> _What to produce_: Make an exact copy, from the records below, of the lines from the line containing "Question the movie was meant to answer" to the line containing "Frame 209, 209:00:00", both lines included, excluding pictures.
[[ Provided information, beginning ]]
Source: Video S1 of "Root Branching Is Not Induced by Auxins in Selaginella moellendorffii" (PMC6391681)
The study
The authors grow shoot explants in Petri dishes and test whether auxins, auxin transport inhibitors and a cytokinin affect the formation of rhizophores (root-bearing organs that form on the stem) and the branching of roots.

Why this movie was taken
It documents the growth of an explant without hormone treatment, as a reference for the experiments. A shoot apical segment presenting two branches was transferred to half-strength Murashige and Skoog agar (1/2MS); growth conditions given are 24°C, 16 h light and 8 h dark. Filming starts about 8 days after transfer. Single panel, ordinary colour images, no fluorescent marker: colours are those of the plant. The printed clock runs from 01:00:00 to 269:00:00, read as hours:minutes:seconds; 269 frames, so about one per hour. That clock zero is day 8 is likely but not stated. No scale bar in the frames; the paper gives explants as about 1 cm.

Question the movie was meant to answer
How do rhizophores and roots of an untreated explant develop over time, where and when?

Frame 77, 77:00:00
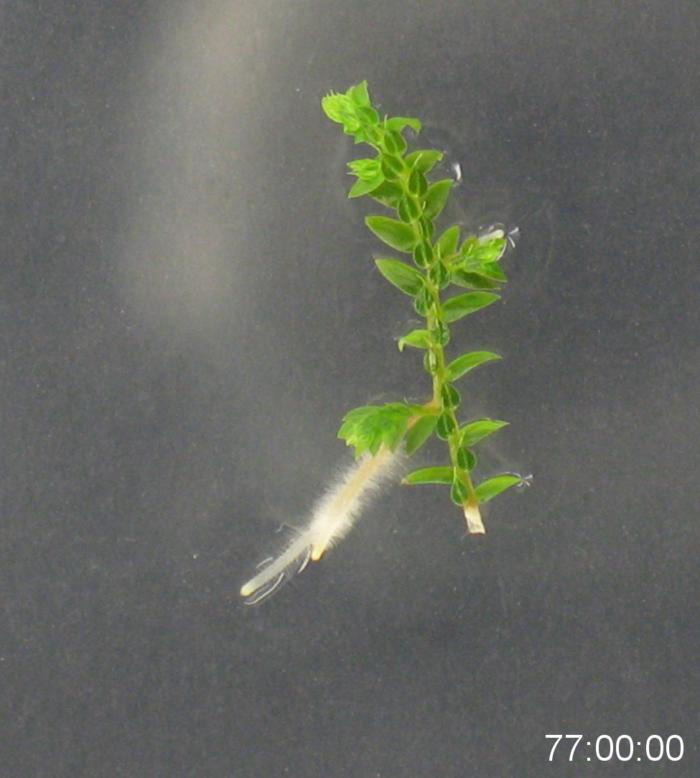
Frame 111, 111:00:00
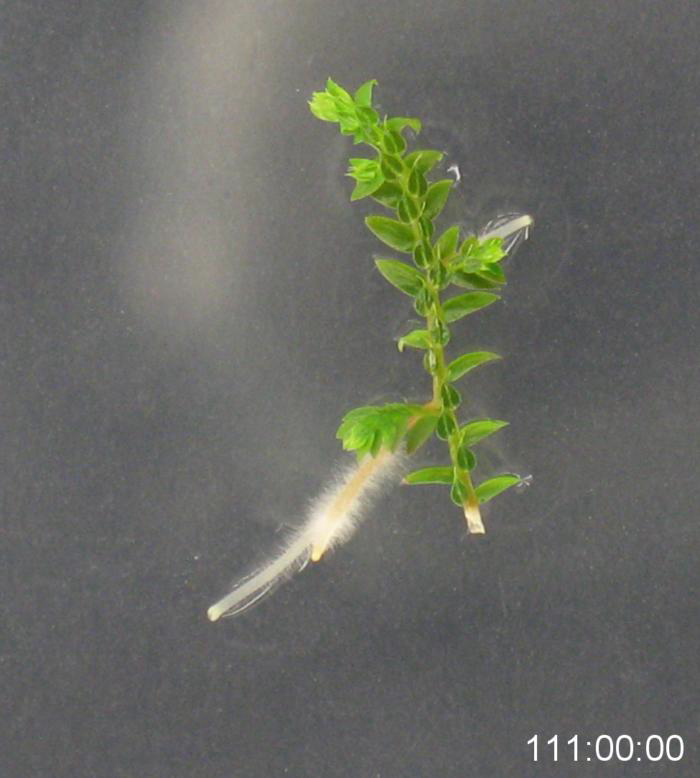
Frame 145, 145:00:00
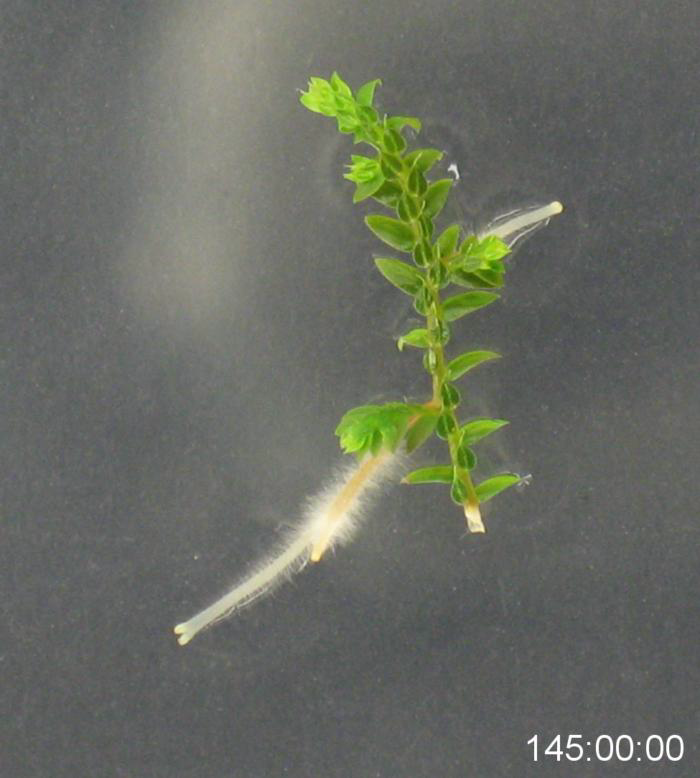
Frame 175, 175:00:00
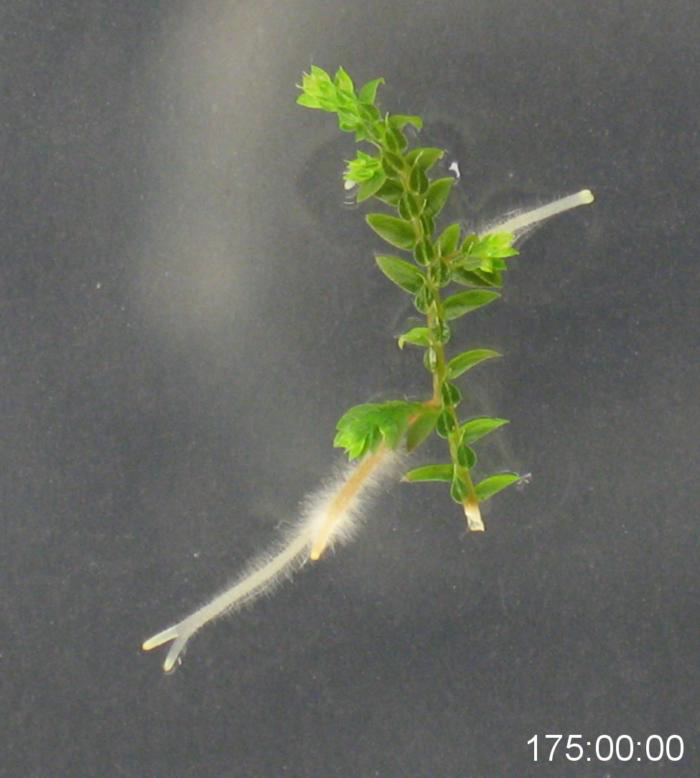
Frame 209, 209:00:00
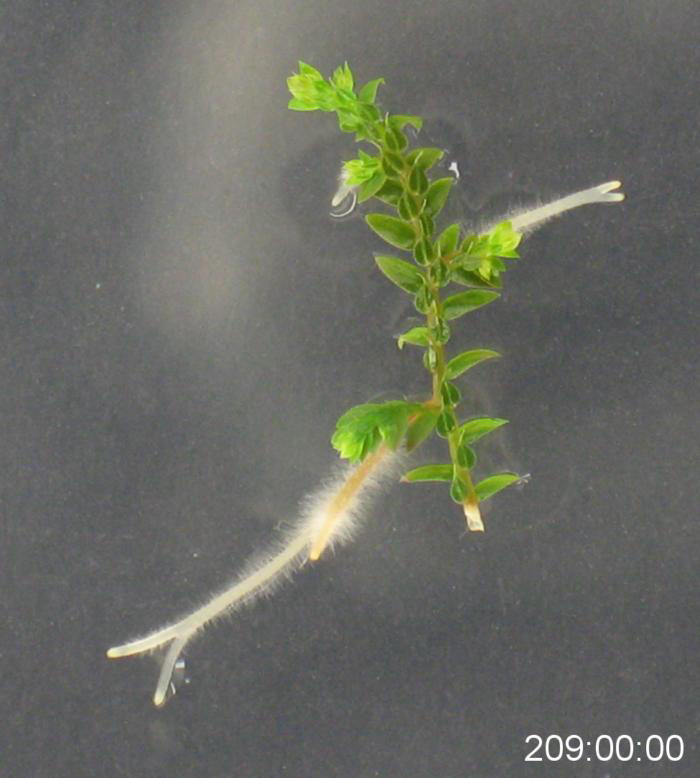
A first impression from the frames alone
Root hairs may have been present but flattened by a water film, so 'hairy' may date drying rather than root identity. Fine bright strands run along the second organ from about 77 to 161 h, while its shaft looks smooth. Around 161-177 h the strands disappear, and a fringe of free-standing hairs becomes visible over much of the same, older stretch of shaft. The third organ repeats the pattern: its base, clear of the film, is hairy, while the part bordered by curved water edges looks smooth. My notes used first visible hairs as the rhizophore-to-root marker. Hairs plastered together by capillarity, or hair growth held back under water, would make that marker late by tens of hours. The strands could themselves be hair bundles. Whether hairs existed under the film is inference.

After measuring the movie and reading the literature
Water edges beside roots; hair timing unresolved
On all three rooting organs of one plant, bright strands beside young roots look like edges of a water film that follows the growing tip; whether that film delays or hides root hairs is unresolved, because some comparisons within the movie suggest it and others do not.

The main claim, that drying rather than age makes a root look hairy, is not established. The epidermis under the film is never seen at sufficient magnification, and the tests possible here disagree.

What is firm is the nature of the strands. They flank all three rooting organs of this one plant. Beside organ 2, ridges lie ahead of the tip in 5 of 5 frames sampled from 62 to 92 h, where no shaft hair can be rooted. Beside organ 1 the strand's front keeps pace with the tip for about 50 h, then lags, while its rear nearly stops. Strands are several times longer than hairs and stand off the shaft. They are best read as light from meniscus edges. The source paper's Figure 1 shows them unlabelled.

Do hairs wait for the film to leave? Several results say no, or not only. In organ 1 the hair signal climbs smoothly through strand loss, without a sudden release. Hairs were detected before the last strand signal in 2 of 8 stretches, but after it in 5, and that count shifts with threshold. Strand-free shafts are also smooth near the tip, as on the upper daughter of organ 2. So a bare young shaft is not by itself evidence of a film.

Other results favour the reader and must stand beside these. On organ 1, strand-bordered stretches were later in 5 of 5 detector settings, by about 15-33 h in median, though never significantly (p 0.09-0.46) and with the fast strand-free stretches all on a daughter root. On organ 2 the upper side is out of age order: 91 and 127 h in two bordered stretches, 42 h in the only free stretch that scored, of six. Most telling are two sister roots of organ 1, equal in age and length. The left one, strand-free at first, became hairy in 4 of 4 older stretches. The lower one, beside a film, shows only short bumps within the wedge. Yet its opposite side, with no strand beyond the base, is barer still (0 of 10 stretches), so contact with agar or lighting may be responsible instead. At the second fork neither sister is long enough to tell.

The bumps look like short hairs, which would fit growth held back better than flattening; that is an inference from one root. Moisture is reported to pattern root hairs in flowering plants, so a lycophyte case would be an extension. First visible hairs should be used cautiously as a date for root identity: they come tens of hours behind the tip and may vary with the surface. Blotting one sister root under a stereomicroscope would decide.

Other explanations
1. Hair outgrowth held back under the film. FOR: 1 of 2 sister pairs, with short bumps inside the film wedge; organ 2 upper side; organ 1 direction; moisture patterns root hairs in flowering plants. AGAINST: the lower daughter's opposite side is bare without a strand (10 of 10 bins); organ 1 difference not significant; many strand-free bins unscored. About 0.35 as a local modifier.
2. Full-length hairs plastered down and released on drying. FOR: fringe follows strand loss in 5 of 8 organ 1 bins. AGAINST: no jump at loss; bumps under the film look short, not flattened. About 0.1.
3. The lower daughter pressed into the agar, or lit differently, so hairs are absent or unseen regardless of the strand. FOR: bare opposite side, dim surroundings. AGAINST: not testable here. About 0.3 for that root; it would remove the best support for rival 1.
4. Strands are hair bundles. AGAINST: ahead of the tip, tip-tracking, far longer than hairs. About 0.03.

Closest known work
Nearest opened: PMC12895751 (passages), a review stating that hydropatterning includes root hair differentiation in response to local water; same idea, but the passages read cover flowering plants. Left as new: only an untested hint in a lycophyte, one plant. PMC8521068 (passages): rhizophores lack cap and hairs, and these traits mark the root; the marker at issue, no film discussed there. PMC6391681 (opened): the source, strands shown and undiscussed. PMC6559876 and PMC4078807 could not be opened.

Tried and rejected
Texture index and its onset tables: contaminated by strands, tip halo and fork. Opposite sides of organ 1: detector scored only 1 of 8 free bins and 2 of 4 strand bins on the dim side. Organ 2 lower side: leaf and slanting strands score as hairs. Single 'onsets' on the lower daughter (20, 30 h) were passing strand fragments or brief, final scores 0-0.005. Organ 3, by eye only: hairy base is also its oldest part. Millimetres omitted, scale uncertain. My first draft leaned on maturation more than the sister-root test now allows.
[[ Provided information, end ]]
> _Your response_:
Question the movie was meant to answer
How do rhizophores and roots of an untreated explant develop over time, where and when?

Frame 77, 77:00:00
Frame 111, 111:00:00
Frame 145, 145:00:00
Frame 175, 175:00:00
Frame 209, 209:00:00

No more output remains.